New research from Armis, an asset visibility and security company, has revealed that nurse call systems are the most at risk of malicious activity in clinical environments, followed by infusion pumps and medication dispensing systems.

According to a study last year from Juniper Research, smart hospitals are expected to deploy over seven million Internet of Medical Things (IoMT) devices, by 2026, doubling the amount available in 2021. While connected devices in a medical environment are improving patient care, the fact they are vulnerable to cyberattacks means there is the possibility that patient care could be interrupted.

Analysis of data from the Armis Asset Intelligence and Security Platform revealed:

  • Nurse call systems are the riskiest connected medical device, with 39% having critical severity unpatched Common Vulnerabilities and Exposures (CVEs), and 48% having unpatched CVEs.
  • 27% of infusion pumps have critical severity CVEs, and 30% have unpatched CVEs.
  • Although medication dispensing systems have critical severity unpatched CVEs in just 4% of devices, 86% have unpatched CVEs. In addition, 32% of them are running on unsupported OS versions.
  • 19% of connected medical devices are running unsupported OS versions.
  • 56% of IP cameras in clinical environments have critical severity unpatched CVEs, with 59% having unpatched CVEs.

Mohammad Waqas, principal solutions architect for healthcare at Armis, said: “These numbers are a strong indicator of the challenges faced by healthcare organisations globally.
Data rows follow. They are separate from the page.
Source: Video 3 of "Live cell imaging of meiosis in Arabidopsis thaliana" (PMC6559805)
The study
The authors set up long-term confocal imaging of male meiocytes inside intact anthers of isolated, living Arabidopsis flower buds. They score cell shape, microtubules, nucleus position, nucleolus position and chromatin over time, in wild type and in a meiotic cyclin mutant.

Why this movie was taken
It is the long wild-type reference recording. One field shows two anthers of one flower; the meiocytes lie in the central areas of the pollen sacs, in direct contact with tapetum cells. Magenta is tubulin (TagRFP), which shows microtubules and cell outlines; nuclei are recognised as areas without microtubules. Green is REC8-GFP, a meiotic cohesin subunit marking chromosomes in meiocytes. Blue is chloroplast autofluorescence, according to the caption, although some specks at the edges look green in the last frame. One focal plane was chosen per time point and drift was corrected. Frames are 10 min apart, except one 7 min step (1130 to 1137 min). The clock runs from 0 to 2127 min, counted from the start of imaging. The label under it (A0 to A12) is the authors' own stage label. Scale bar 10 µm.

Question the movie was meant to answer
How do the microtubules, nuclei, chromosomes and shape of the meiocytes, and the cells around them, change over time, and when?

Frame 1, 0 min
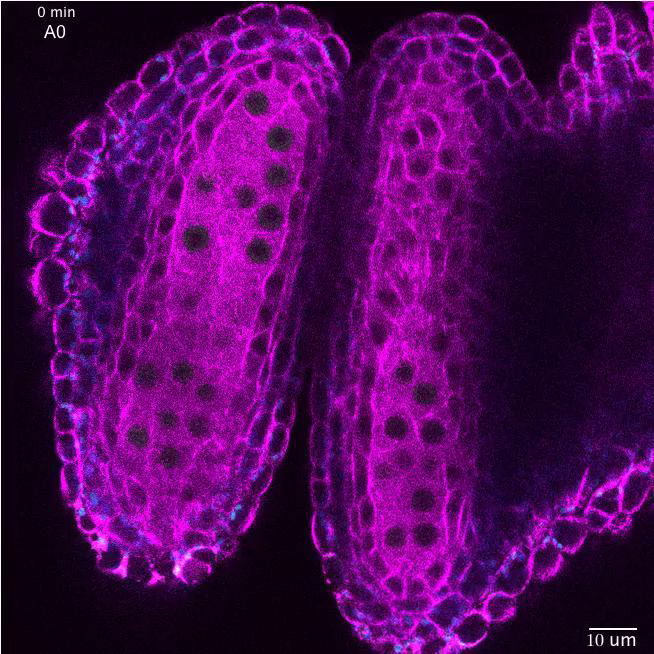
These are two anthers of one living flower, and in the pollen sacs male meiocytes prepare to divide. Around them lie the tapetum, which nourishes them, then thin wall layers and an epidermis of vacuolated cells whose tubulin is pressed into a thin rim. Normally a meiocyte replicates its DNA, loads REC8 cohesin to hold sister chromatids together, pairs and recombines its homologues, then divides twice to give four haploid spores. Microtubules must be rebuilt at each step, first around the nucleus and then as spindles and phragmoplasts, without centrosomes. The recording asks when these changes occur relative to nuclear position, chromatin and cell shape.

At the authors' A0 stage, the meiocytes are at or just before meiotic entry. Their tubulin fills the cytoplasm almost evenly, with no perinuclear arc or spindle, and the sacs look like a continuous mass in which borders between meiocytes are hard to trace. Close packing with little wall between the cells probably explains this. The nuclei are round, tubulin-free areas. REC8 is weak in them, but the best-sectioned ones already show it around a darker, roughly central spot, probably the nucleolus. No chromosome threads are resolved, so the chromatin is probably still uncondensed. All clearly sectioned meiocyte nuclei look alike, suggesting that the cells are roughly in step. Part of the second anther's sac shows smaller, outlined cells, probably tapetum cut by the focal plane.

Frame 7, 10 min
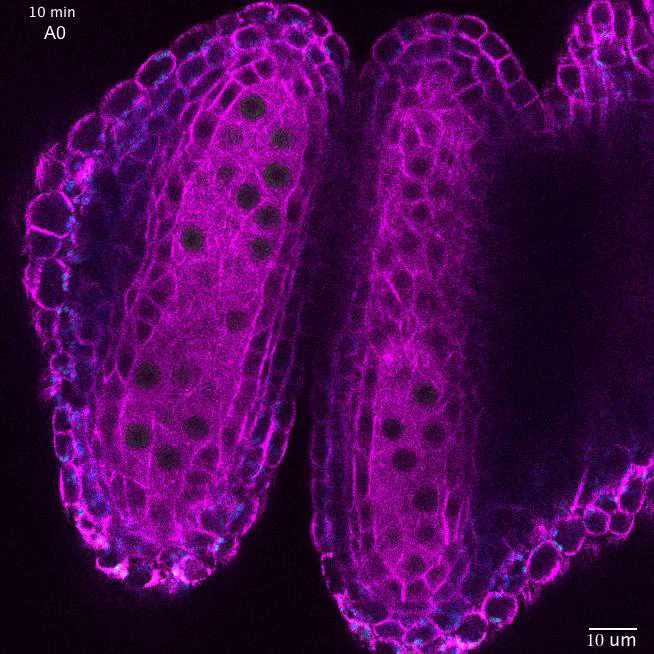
The meiocytes stay at A0, and nothing in these ten minutes shows a step into meiosis. Their nuclei remain round, with weak, diffuse REC8 and no threads, and tubulin still fills the cytoplasm without gathering around one side of a nucleus. This is expected if the cells are still in the long phase around DNA replication and cohesin loading, which takes many hours in Arabidopsis, although the movie cannot show replication itself.

Several nuclei have appeared, faded or changed apparent size in both anthers, and a wall now crosses what looked like one large epidermal cell. The epidermis, wall layers and meiocytes all changed together, so a slightly different optical section explains this better than nuclear movement or cell division; it probably also explains the dimmer tubulin. In this section, faint outlines separate some meiocytes, supporting the view that the sac is packed with individual cells. In the second anther, the patch of small outlined cells persists, still consistent with tapetum cut along its surface.

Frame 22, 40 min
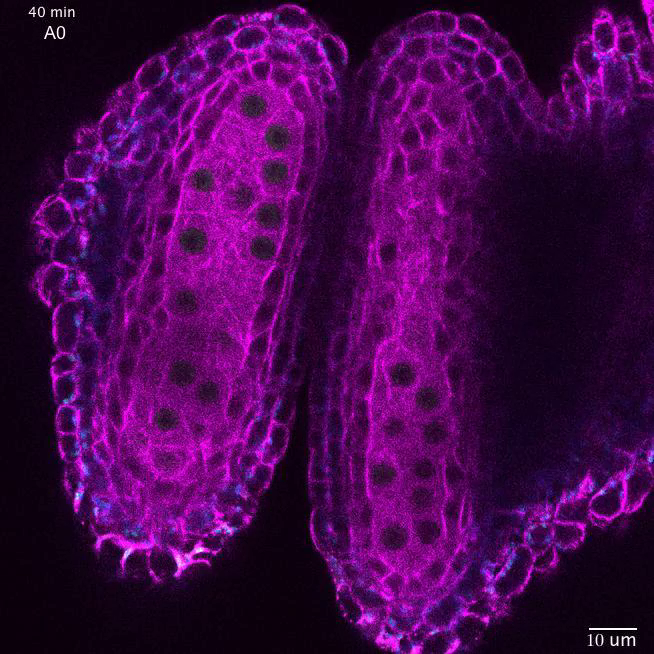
The meiocytes remain at A0, and over these thirty minutes they hold their state rather than advance. In the upper part of the first anther, a group of nuclei keeps nearly the same positions throughout, each still round, with weak REC8 and no threads. Tubulin still fills the surrounding cytoplasm evenly, so there is no sign yet of microtubules gathering on one side or of nuclei being displaced. These steady nuclei support the earlier view that the nuclei appearing and fading elsewhere reflect a shifting optical section.

In the second anther, more meiocyte nuclei are now in section, while the patch of small outlined cells has partly given way to short tubulin strands. These are probably cortical microtubules of tapetum cells grazed at their surface. Near the base of the first anther, a nucleus that carried REC8 at 20 to 30 min gives way to a pale disc inside a tubulin ring. The disc still holds faint REC8, so it is probably the edge of the same meiocyte nucleus rather than a tapetum cell preparing for mitosis.

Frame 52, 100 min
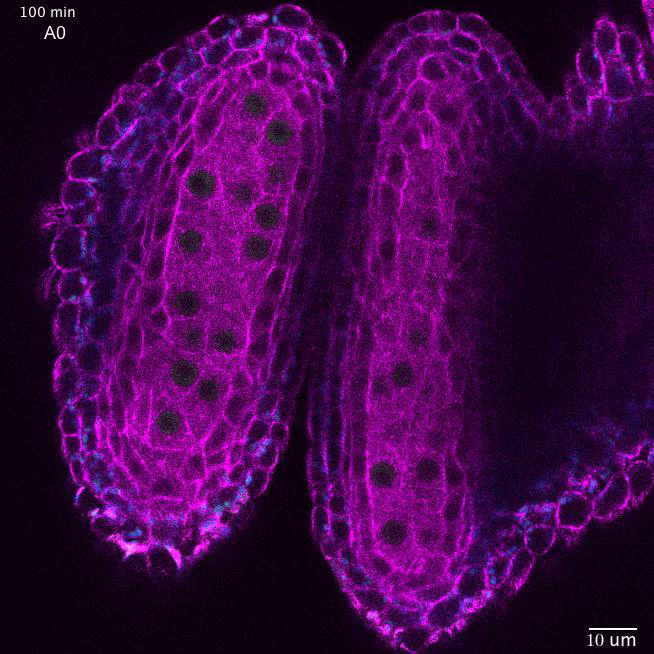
The meiocytes stay at A0 for another hour, so this phase is slow and outwardly quiet, as expected if the cells are still before or around DNA replication and cohesin loading. In the upper part of the first anther, most nuclei keep their places and remain round, with weak REC8 and no threads. Tubulin still fills the cytoplasm without an arc on one side of any nucleus.

Near the base of that anther, the grazed meiocyte nucleus returns as an ordinary REC8-positive nucleus ten minutes later, then fades again without forming a spindle, so only the optical section changed. By 100 min, borders between cells stand out around the lower nuclei, while several nuclei in the second anther have left the section. These changes came abruptly in the last ten minutes, along with a new epidermal pattern, so they reflect a different focal plane rather than meiocytes separating.

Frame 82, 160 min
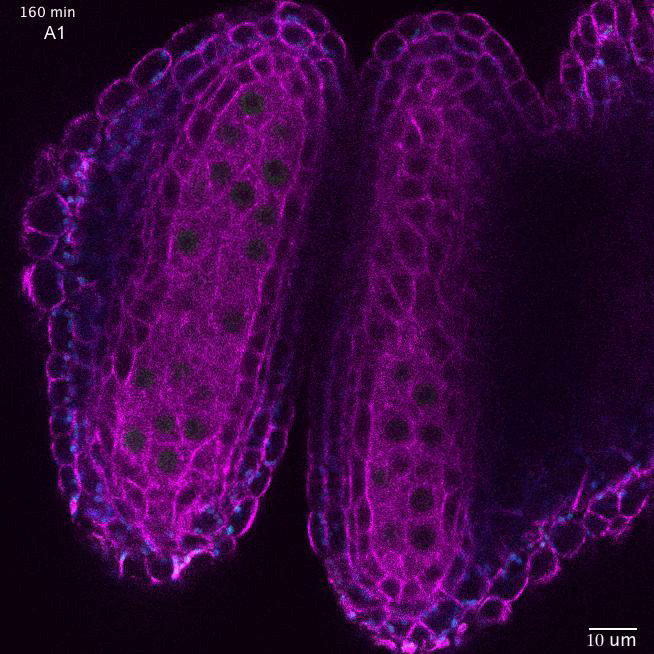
The meiocytes probably remain in very early meiosis or its preparation, although the authors move them from A0 to A1 at 130 min. No abrupt change in the cells marks that step. Just before and after it, the same nuclei sit in the same places, round, with weak REC8 around a central nucleolus and no threads, and tubulin still fills the cytoplasm evenly without an arc. Nucleolus position therefore does not explain the new stage, which probably rests on something not resolved here, such as cell shape. Chromosomes can begin reorganising before the microtubules visibly respond, but this movie does not yet show that.

The nuclear pattern holds until 150 min, then changes within ten minutes. A cluster of different nuclei appears near the base of the first anther, just as its epidermis also changes, so this is a new optical section rather than migration. In the upper second anther, the section now crosses angular, outlined cells, probably tapetum.

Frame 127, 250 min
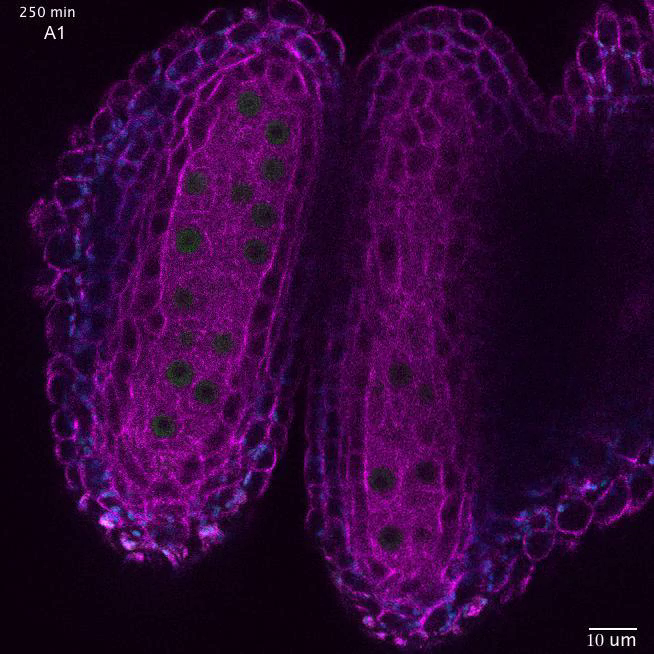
The meiocytes remain in early meiosis, and REC8 now gives a clearer view inside their nuclei. In the first anther, several nuclei show a REC8-positive nucleoplasm around a darker, roughly central spot, probably the nucleolus, from which chromosomal cohesin is largely excluded. The signal has no resolved threads, so the chromosomes are probably not yet condensed into visible axes. Elsewhere, Arabidopsis meiocytes keep a central nucleolus into early leptotene and carry it at the nuclear edge by late leptotene (PMC4203904); that shift is not evident here.

REC8 looks clearer, but the step came between 190 and 210 min, together with new nuclei and altered epidermal outlines. A more central section therefore explains much of it, although a slow cohesin gain is possible, since nuclear REC8 edges up while tubulin dims. From 210 to 250 min the same nuclei barely move, and tubulin remains spread through the cytoplasm without an arc, so the microtubules have not visibly reorganised.

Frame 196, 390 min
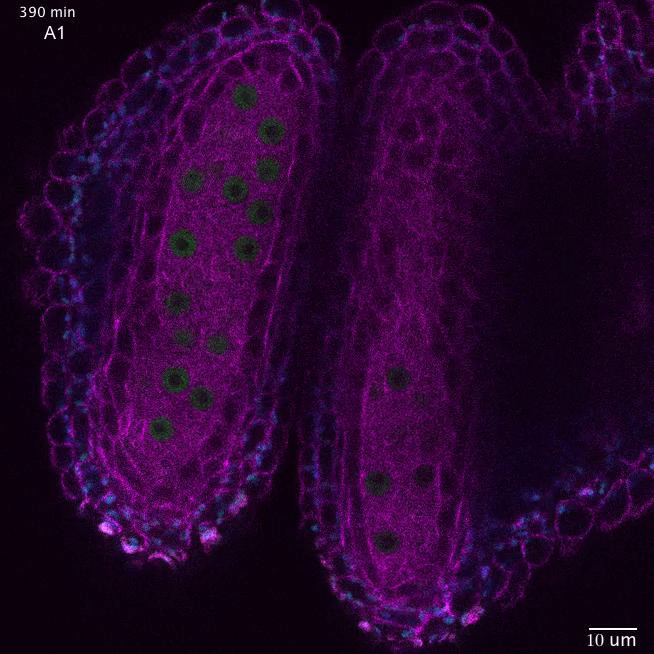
The meiocytes stay in A1 for more than two hours, holding a stable early-meiotic state in which REC8 cohesin is probably still accumulating. In the first anther, the same group of nuclei can be followed throughout. By 370 to 390 min many of them show somewhat stronger REC8 around the dark, still roughly central nucleolus, although tubulin has dimmed across both anthers. A generally brighter section therefore does not easily explain the gain, which supports the cohesin accumulation I only allowed for earlier. It remains modest, because individual nuclei fade and return as the section shifts, and the second anther's nuclei stay weak.

REC8 still forms no resolved threads, so chromosome axes are not visibly organised, and the nucleoli have not shifted to one side. Tubulin stays evenly spread with no perinuclear arc, and the nuclei keep their relative places. Any chromatin preparation here thus precedes visible rearrangement of the microtubules. The general tubulin dimming probably reflects imaging rather than microtubule loss, since the wall layers dim too.

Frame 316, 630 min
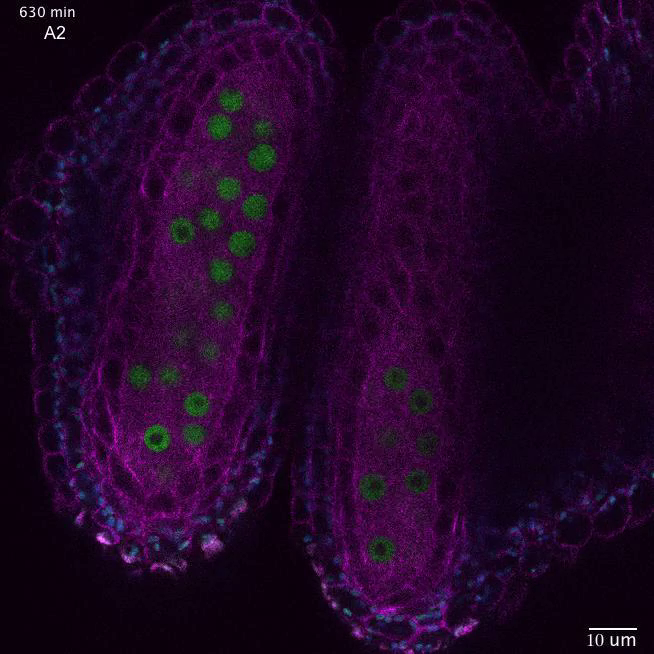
The meiocytes are clearly accumulating REC8 on their chromatin, and by the end of this interval their nucleoli start to leave the centre of the nucleus. In the first anther, the same nuclei kept their places until at least 590 min while their REC8 rose steadily from about 420 to 480 min, roughly doubling by 630 min even as tubulin continued to dim. A section shift cannot easily explain that rise. In other Arabidopsis meiocytes, about seven hours of G2 separate DNA replication from leptotene (PMC4203904), so this REC8 probably builds up during G2 and early leptotene rather than during replication, which is not visible here.

At 590 to 610 min REC8-free notches appear at the rim of several nuclei whose nucleolus had been central, so the shift has begun. By 630 min, now labelled A2, different nuclei are in section and most lack a dark centre; the lowest bright nucleus still has one, so the cells are not perfectly in step. In the second anther, well-sectioned nuclei gain REC8 too but remain weaker and keep central nucleoli, which fits slightly later development, although greater depth could weaken the signal.

REC8 still forms no resolved threads, and tubulin forms no arc, so cohesin accumulation and nucleolar movement precede visible microtubule reorganisation.

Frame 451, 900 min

“Advances in technology are essential to improve the speed and quality of care delivery as the industry is challenged with a shortage of care providers, but with increasingly connected care comes a bigger attack surface.

“Protecting every type of connected device, medical, IoT, even the building management systems, with full visibility and continuous contextualised monitoring is a key element to ensuring patient safety.”

A number of cyber attacks have in the past severely affected NHS services – including 2022’s Advanced attack and the infamous 2017 WannaCry attack. This month a new Advisory Council formed of world leaders in cybersecurity has been formed, to help share insights and drive innovation to tackle the security challenges the healthcare sector is facing.